Sports Nutrition

Protein Needs in Athletes

  • Water is the most important nutrient for active people.

  • When you sweat, you lose water, which must be replaced. Drink fluids before, during, and after workouts.

  • Water is a fine choice for most workouts. However; during continuous workouts of greater than 90 minutes, your body may benefit from a sports drink.

  • Sports drinks have two very important ingredients - electrolytes and carbohydrates.

  • Carbohydrates in sports drinks provide extra energy. The most effective sports drinks contain 15 to 18 grams of carbohydrate in every 8 ounces of fluid.

  • Carbohydrates are sugars and starches, and they are found in foods such as breads, cereals, fruits, vegetables, pasta, milk, honey, syrups and table sugar.

  • Sugars and starches are broken down by your body into glucose, which is used by your muscles for energy.

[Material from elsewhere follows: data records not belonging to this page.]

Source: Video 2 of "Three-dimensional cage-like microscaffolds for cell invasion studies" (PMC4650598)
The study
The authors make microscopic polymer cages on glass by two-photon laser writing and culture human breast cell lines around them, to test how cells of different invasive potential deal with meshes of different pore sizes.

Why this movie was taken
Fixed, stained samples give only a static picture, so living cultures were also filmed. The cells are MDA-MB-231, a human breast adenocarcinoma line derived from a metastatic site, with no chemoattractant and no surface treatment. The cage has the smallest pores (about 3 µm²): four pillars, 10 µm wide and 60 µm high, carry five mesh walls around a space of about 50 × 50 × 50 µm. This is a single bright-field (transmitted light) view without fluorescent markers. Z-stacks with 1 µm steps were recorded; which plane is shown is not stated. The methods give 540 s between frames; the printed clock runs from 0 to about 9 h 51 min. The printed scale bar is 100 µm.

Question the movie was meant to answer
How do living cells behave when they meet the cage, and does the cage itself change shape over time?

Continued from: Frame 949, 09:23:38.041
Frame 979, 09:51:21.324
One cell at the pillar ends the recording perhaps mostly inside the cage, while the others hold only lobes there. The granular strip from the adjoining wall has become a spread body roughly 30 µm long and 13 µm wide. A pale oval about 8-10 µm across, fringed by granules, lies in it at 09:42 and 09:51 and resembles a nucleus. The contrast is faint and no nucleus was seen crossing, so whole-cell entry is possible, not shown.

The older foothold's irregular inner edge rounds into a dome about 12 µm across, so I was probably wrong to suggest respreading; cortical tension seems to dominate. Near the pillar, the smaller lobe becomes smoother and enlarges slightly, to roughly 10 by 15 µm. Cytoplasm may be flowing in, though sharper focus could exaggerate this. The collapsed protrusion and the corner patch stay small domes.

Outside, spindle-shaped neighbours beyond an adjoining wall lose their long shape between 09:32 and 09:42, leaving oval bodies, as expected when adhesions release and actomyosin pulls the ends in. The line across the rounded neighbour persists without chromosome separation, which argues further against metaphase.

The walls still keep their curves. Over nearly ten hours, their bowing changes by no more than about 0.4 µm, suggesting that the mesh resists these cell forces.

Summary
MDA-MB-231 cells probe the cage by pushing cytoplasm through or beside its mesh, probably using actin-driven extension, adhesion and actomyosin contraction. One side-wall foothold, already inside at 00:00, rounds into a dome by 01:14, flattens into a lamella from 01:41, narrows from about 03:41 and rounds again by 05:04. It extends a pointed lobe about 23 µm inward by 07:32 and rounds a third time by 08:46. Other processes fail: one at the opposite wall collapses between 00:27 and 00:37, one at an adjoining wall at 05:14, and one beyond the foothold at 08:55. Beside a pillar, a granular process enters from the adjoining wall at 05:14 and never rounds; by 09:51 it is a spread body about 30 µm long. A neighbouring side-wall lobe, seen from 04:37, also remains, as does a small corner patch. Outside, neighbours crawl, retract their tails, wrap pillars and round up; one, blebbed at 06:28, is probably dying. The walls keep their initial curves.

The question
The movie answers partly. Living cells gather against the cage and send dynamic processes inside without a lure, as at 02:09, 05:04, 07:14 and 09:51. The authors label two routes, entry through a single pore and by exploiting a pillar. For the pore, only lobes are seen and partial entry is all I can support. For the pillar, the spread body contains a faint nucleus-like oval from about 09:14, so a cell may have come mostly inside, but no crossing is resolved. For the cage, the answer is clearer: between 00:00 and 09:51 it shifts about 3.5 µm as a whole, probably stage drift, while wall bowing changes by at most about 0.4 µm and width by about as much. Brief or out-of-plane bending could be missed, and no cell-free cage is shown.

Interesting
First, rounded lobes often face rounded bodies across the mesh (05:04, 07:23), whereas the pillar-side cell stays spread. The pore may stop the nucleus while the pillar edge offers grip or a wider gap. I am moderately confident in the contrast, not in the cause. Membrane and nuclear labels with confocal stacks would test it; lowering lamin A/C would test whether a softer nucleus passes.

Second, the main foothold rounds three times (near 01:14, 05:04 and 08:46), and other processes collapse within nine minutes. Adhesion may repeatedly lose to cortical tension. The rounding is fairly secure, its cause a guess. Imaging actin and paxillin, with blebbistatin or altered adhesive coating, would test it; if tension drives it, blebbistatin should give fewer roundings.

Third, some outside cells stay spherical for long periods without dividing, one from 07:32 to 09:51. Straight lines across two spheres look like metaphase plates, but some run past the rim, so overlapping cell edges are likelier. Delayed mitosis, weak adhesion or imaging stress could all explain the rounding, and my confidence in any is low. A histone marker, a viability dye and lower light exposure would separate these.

  • Building muscle depends on your genes, how hard you train, and whether you get enough calories.


  • The best way to make sure you are not getting too many or too few calories is to check your weight from time to time.


  • Lack of calcium can contribute to stress fractures and the bone disease, osteoporosis.


  • The average American diet has more than enough protein for muscle building. Extra protein is eliminated from the body or stored as fat.


  • For health and peak performance, more than half your daily calories should come from carbohydrates.